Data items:
——————

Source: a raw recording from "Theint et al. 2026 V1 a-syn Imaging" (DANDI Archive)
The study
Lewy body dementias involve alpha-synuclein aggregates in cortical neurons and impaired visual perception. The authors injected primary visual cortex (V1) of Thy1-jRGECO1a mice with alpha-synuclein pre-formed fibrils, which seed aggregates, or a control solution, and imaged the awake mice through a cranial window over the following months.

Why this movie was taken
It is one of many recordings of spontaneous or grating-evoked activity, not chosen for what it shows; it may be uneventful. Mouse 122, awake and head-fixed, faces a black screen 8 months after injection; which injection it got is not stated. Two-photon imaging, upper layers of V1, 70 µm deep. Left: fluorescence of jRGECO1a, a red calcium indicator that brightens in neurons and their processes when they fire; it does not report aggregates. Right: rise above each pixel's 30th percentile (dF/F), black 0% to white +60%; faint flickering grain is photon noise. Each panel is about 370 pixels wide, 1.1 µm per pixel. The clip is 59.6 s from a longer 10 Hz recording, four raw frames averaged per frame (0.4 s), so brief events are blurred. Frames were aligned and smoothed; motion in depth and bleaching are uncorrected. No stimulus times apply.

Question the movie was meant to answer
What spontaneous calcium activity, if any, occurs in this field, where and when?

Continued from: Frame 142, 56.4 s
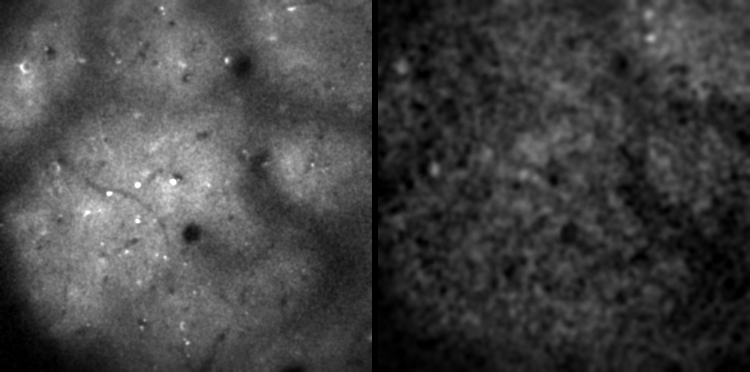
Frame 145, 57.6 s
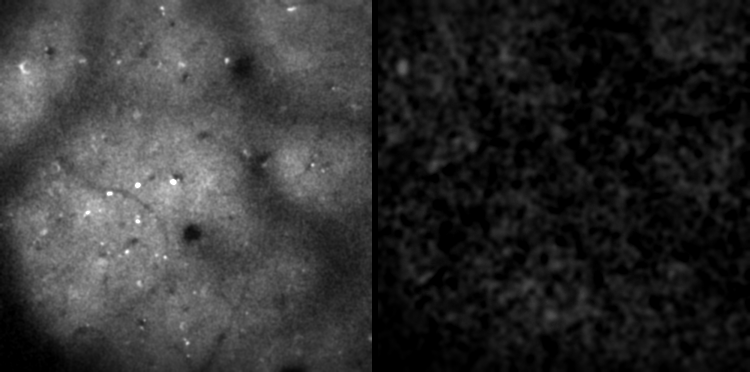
The neuropil's shared rise decays in steps over more than a second, from the 12-13% of the last frame to 9% at 56.8 s, 7% at 57.2 s and 4% at 57.6 s. This is among the most gradual declines of the minute. Since jRGECO1a in these mice would clear faster if firing stopped at once, input to axons and tufts probably tapers. The upper right corner falls soonest, from about 19% to 7% by 56.8 s with the loss of its two spots. That is quick but not too quick for the indicator; a regional volley or a small shift of the plane could each explain it.

The upper-left process gives one of its cleaner rises. It stands about 22-24% above its surroundings at 56.8 and 57.2 s, close to 40% in total, and drops to about 14% at 57.6 s. Its hook stays recognisable throughout, and it gains on the surrounding tissue while that tissue is already declining. A local calcium transient in a dendrite or axon is therefore likely here, although a change of focus cannot be fully excluded.

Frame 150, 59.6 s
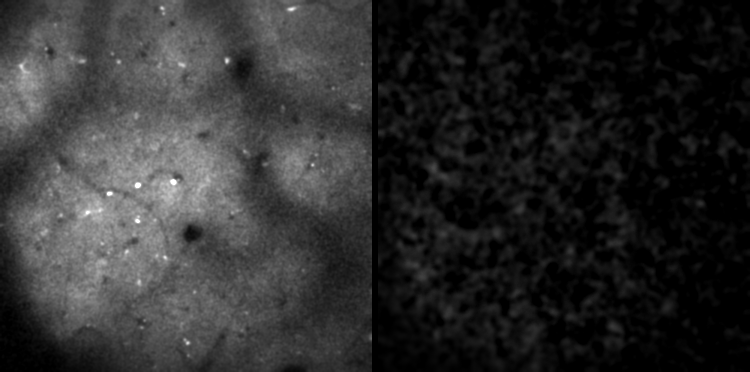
The neuropil ends the recording on a weak note. An even rise of about 5-6% at 58.0-58.4 s, probably modest shared input to axons and tufts, gives way to about -3% at 58.8-59.2 s before a faint, left-weighted level returns at 59.6 s. The capillary and puncta persist, so the drop most simply means that the shared input paused. The spot above the capillary strengthens in place from 57.6 s to about 17% above its surroundings at 58.4 s, then falls to 5% and 2%. That rise and fade would fit calcium in a bouton or dendrite, although this structure has also varied slowly with focus.

Over the minute, the clearest spontaneous activity is in the neuropil: repeated shared rises of about 5-13%, each lasting from one frame to a few seconds, with falls to as low as -13% between them. Distant corners of the field rise and fall together while inert puncta stay constant, which favours neuronal calcium over movement or illumination. Local transients in single small structures are sparser. Small depth shifts complicate several moments. None of this can be linked to alpha-synuclein.

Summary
In superficial V1, probably layer 1, apical tufts and axons form a dense neuropil. Firing or synaptic input lets calcium into these processes and jRGECO1a brightens. In Thy1-jRGECO1a mice its signal halves in about 0.11-0.18 s, measured in anaesthetised V1 cell bodies [PMC6181368], so a brief volley can appear and vanish within one or two of these 0.4 s frames.

The neuropil was not silent. It rose and fell as a population throughout, with peaks of about 10-13% at 8.0, 15.2, 18.8-20.4, 23.2, 35.6, 45.6, 49.2, 53.6 and 56.4 s. Lows lay between them, the deepest at 25.6 s (-13%) and 28.0 s (-11%). Some rises were one frame long; others held for over a second or declined in steps (18.8-20.4, 35.6-36.8, 56.4-57.6 s). Opposite corners of the field, almost 400 µm apart, moved together, although left and right sometimes differed.

A few small structures brightened on their own: one at the lower right edge (12.0-12.8 s), a ring in the upper centre (14.0-14.4 s), one near the upper right edge (20.0-21.2 s), a pair about 240 µm apart (55.2-56.0 s), and the upper-left process repeatedly. No structure could be identified as a cell body with confidence.

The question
The movie largely answers the question. Spontaneous activity occurs, chiefly as weak shared calcium rises across the whole neuropil every few seconds, plus sparse local transients. Three things favour calcium for the shared part. The largest swings at 25.6 and 27.2-27.6 s come with almost no change in anatomy. Small inert puncta keep their own brightness while the haze around them varies by over 20%, which excludes changes in illumination. And coherent fluctuation is known for V1 neuropil, over at least 200 µm [PMC5519560].

The best local evidence is the pair at 55.2 s, which rose together and faded in parallel over about a second, and the upper-left process at 56.8-57.6 s. Small depth shifts did occur, most clearly near 15.2, 18.8, 34.4 and 56.4 s, so spots that appear only then are doubtful, and some slow changes, such as the spot above the capillary, may be drift. Behaviour was not recorded, so the driver of the shared rises is unknown. The movie reveals no effect of alpha-synuclein, since the injection is unknown and there is no comparison.

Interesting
1. The brightest puncta near the capillary are saturated in this display, so nothing can be said about their activity. Dimmer puncta do not follow the neuropil, as expected of indicator in lysosomes, known for jRGECO1a [PMC4846379], or of lipofuscin. I am confident that most are inert, less so of their identity. Matched LAMP1 staining and spectral imaging would test this; staining for phosphorylated alpha-synuclein could check for overlap with aggregates.

2. The shared rises are sometimes uneven: right-weighted at 27.2 and 52.8 s, left-weighted at 45.6 and 53.2 s. Different axon populations could reach different parts of the field, or the brain could tilt slightly. My confidence in the regional reading is moderate at best. An activity-independent label imaged simultaneously, with pupil and running records, would separate these.

3. Several active structures look like rings or hooks about 10-15 µm across: the upper-left process, the upper-centre sites at 14.4 and 55.2 s, and the upper-right one at 18.8 s. They could be small cell bodies with indicator-free nuclei, dendrites looping round a capillary, or swollen neurites. My confidence in any one of these is low. Tracing each through a z-stack would identify it.

——————

EXERCISE DIRECTIONS: With the first line of the records as the start and the line holding "Why this movie was taken" as the end, please copy exactly those lines and no others.

SOLUTION TO THE EXERCISE:
Source: a raw recording from "Theint et al. 2026 V1 a-syn Imaging" (DANDI Archive)
The study
Lewy body dementias involve alpha-synuclein aggregates in cortical neurons and impaired visual perception. The authors injected primary visual cortex (V1) of Thy1-jRGECO1a mice with alpha-synuclein pre-formed fibrils, which seed aggregates, or a control solution, and imaged the awake mice through a cranial window over the following months.

Why this movie was taken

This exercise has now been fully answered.